Nach diesem irren Appell eines verdrehten Unternehmers – Maischberger nennt es „leidenschaftlich“ – , der auf seiner individuellen Zielgeraden noch was Verrücktes tun wollte kommt endlich Rackete. Ihr gegenüber soll die FDP-Abgeordnete Linda Teuteberg irgendwas richten. Aber warum sie und was? Was soll die Liberale nach Rossmann nun noch gegen Rackete ins Rennen schicken? Bei Maischberger wird über nicht weniger geredet, als über eine drohende Auslöschung der Menschheit.
Die FDP-Generalsekretärin möchte nicht, dass es in Sachen Klimaschutz nur bei kosmetischen Korrekturen bleibt, aber es soll schon noch der Wohlstand und die freiheitliche Lebensweise erhalten bleiben. Was für ein Zirkus, was für ein Theater vom durchgedrehten Drogisten bis hin zu dieser Dame in der fliederfarbenen Rüschenblüse neben der Kapitänin mit der Holzsonne um den Hals, der schon ein Zacken aus der Krone gebrochen ist und die hier aggressiv fordert, endlich den „Ökozid“ unter Strafe zu stellen, also Unternehmen international anklagen zu können, wenn diese sich am Weltuntergang schuldig gemacht haben. Der Ölexporteur Exxon wäre für Rackete so ein Kandidat, vor Gericht gestellt zu werden, „die müssen dafür bestraft werden. Denn wen ich etwas zerstörte, etwas kaputt mache muss ich dafür bestraft werden.“
Steht das auch in der neuen Rossmannbibel aus den USA? Oder schwant dem Unternehmer gerade ganz leise, wem er da das Wasser angereicht hat? Eine irre gewordene Sendung zwischen Rossmann und Seenortrettung. „Mit der Physik kann man ja nicht diskutieren“, sagt Carola Rackete noch ohne freilich zu verraten, welcher der hunderttausenden von Physikern auf der Welt denn nun der anbetungswürdigste Heiland der Bewegung sein soll, oder gleich alle zusammen?

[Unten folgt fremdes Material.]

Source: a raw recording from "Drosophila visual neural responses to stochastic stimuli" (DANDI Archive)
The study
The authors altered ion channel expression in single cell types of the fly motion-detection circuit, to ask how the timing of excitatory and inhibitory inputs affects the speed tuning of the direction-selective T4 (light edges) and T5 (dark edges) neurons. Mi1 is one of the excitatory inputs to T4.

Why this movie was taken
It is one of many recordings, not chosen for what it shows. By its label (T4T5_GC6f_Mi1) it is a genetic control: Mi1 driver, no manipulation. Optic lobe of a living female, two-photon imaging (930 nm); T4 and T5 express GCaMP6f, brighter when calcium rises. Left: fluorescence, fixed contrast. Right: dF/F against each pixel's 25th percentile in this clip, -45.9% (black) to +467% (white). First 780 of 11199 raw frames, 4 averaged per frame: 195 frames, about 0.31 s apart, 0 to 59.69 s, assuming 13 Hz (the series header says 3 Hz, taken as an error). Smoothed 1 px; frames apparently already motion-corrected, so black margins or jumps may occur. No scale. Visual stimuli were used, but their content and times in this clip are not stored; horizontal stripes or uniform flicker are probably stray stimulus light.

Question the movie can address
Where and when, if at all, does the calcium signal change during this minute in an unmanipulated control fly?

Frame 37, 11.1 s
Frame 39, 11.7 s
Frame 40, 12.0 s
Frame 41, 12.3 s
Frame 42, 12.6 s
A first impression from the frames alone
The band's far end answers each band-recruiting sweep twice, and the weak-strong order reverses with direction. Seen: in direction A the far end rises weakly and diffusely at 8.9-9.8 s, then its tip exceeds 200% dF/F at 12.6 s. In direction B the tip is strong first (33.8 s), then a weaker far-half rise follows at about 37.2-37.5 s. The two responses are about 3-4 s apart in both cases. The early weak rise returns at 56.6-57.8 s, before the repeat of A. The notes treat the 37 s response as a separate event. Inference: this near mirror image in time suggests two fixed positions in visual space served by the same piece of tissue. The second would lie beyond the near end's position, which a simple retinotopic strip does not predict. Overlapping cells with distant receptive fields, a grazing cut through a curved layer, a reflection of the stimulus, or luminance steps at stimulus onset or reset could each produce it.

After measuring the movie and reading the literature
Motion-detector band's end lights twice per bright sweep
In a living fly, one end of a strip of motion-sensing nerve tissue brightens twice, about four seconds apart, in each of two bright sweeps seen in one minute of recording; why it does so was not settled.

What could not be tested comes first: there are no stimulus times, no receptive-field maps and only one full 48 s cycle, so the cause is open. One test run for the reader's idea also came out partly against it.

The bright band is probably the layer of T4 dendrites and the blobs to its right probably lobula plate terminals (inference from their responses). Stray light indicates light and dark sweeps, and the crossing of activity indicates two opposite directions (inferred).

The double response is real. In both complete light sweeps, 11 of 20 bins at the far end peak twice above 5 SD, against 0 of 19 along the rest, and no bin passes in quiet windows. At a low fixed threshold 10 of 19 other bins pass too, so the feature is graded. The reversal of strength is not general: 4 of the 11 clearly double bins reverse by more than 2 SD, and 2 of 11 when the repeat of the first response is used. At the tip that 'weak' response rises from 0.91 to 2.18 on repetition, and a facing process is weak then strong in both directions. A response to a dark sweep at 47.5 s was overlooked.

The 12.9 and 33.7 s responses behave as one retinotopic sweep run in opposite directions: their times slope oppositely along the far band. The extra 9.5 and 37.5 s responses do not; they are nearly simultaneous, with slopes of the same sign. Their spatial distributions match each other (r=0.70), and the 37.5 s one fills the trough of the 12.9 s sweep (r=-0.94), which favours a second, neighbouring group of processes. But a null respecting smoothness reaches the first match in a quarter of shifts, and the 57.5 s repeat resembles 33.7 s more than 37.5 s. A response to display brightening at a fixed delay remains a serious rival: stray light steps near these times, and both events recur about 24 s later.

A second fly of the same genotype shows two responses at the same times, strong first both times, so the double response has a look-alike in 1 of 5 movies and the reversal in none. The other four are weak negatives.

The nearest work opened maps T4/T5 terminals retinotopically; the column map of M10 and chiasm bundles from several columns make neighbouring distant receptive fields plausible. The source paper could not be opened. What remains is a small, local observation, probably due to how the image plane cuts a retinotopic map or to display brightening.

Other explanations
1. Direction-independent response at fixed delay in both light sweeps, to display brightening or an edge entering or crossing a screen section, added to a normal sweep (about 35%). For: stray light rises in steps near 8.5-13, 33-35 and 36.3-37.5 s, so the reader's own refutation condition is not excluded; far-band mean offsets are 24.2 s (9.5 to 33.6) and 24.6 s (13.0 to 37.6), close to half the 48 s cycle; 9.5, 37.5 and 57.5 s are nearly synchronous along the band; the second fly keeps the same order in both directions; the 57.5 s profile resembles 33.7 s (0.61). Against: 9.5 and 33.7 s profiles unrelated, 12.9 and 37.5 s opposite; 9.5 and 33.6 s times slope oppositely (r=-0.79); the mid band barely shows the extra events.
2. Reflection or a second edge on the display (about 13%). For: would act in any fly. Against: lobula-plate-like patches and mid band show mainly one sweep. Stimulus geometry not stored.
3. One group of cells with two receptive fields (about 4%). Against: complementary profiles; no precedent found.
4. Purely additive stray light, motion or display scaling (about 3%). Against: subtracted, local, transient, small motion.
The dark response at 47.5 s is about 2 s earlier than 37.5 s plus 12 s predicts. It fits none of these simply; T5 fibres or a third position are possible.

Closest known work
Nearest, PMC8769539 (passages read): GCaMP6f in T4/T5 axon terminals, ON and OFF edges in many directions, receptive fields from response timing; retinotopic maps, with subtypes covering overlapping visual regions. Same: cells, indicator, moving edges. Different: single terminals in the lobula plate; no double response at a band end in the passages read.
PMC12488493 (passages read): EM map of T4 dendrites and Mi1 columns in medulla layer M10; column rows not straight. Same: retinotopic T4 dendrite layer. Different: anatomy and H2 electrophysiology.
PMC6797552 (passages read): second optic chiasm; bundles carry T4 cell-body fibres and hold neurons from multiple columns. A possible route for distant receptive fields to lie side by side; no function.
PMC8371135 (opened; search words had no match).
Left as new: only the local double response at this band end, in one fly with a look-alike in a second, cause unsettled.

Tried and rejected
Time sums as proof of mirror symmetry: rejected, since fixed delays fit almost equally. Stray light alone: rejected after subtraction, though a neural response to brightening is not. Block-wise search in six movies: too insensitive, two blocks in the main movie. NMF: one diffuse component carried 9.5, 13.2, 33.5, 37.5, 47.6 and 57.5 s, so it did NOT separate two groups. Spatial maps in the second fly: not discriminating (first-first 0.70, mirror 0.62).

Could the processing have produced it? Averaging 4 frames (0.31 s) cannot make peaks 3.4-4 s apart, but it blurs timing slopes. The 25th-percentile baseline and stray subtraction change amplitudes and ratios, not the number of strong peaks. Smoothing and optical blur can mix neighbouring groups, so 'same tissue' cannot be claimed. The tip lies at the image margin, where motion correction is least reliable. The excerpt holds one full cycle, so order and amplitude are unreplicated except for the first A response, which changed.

Aber wo nun so viele Götter miteinander konkurrieren, da sollt man schleunigst das Weite suchen, auch auf die Gefahr hin, noch einen weiteren Heiland zu verpassen. Und nein, der Autor drückt sich jetzt nicht um den weiteren Verlauf der Sendung, weil er dringend noch ein Buch bei Onkel Rossmann bestellen will, er kann diesen Irrsinn nur beim besten Willen nicht mehr ertragen oder er will jetzt Energiesparen und schaltet den Fernseher einfach aus, suchen sie sich bitte eine Variante aus, aber schnell, bevor die Welt untergeht.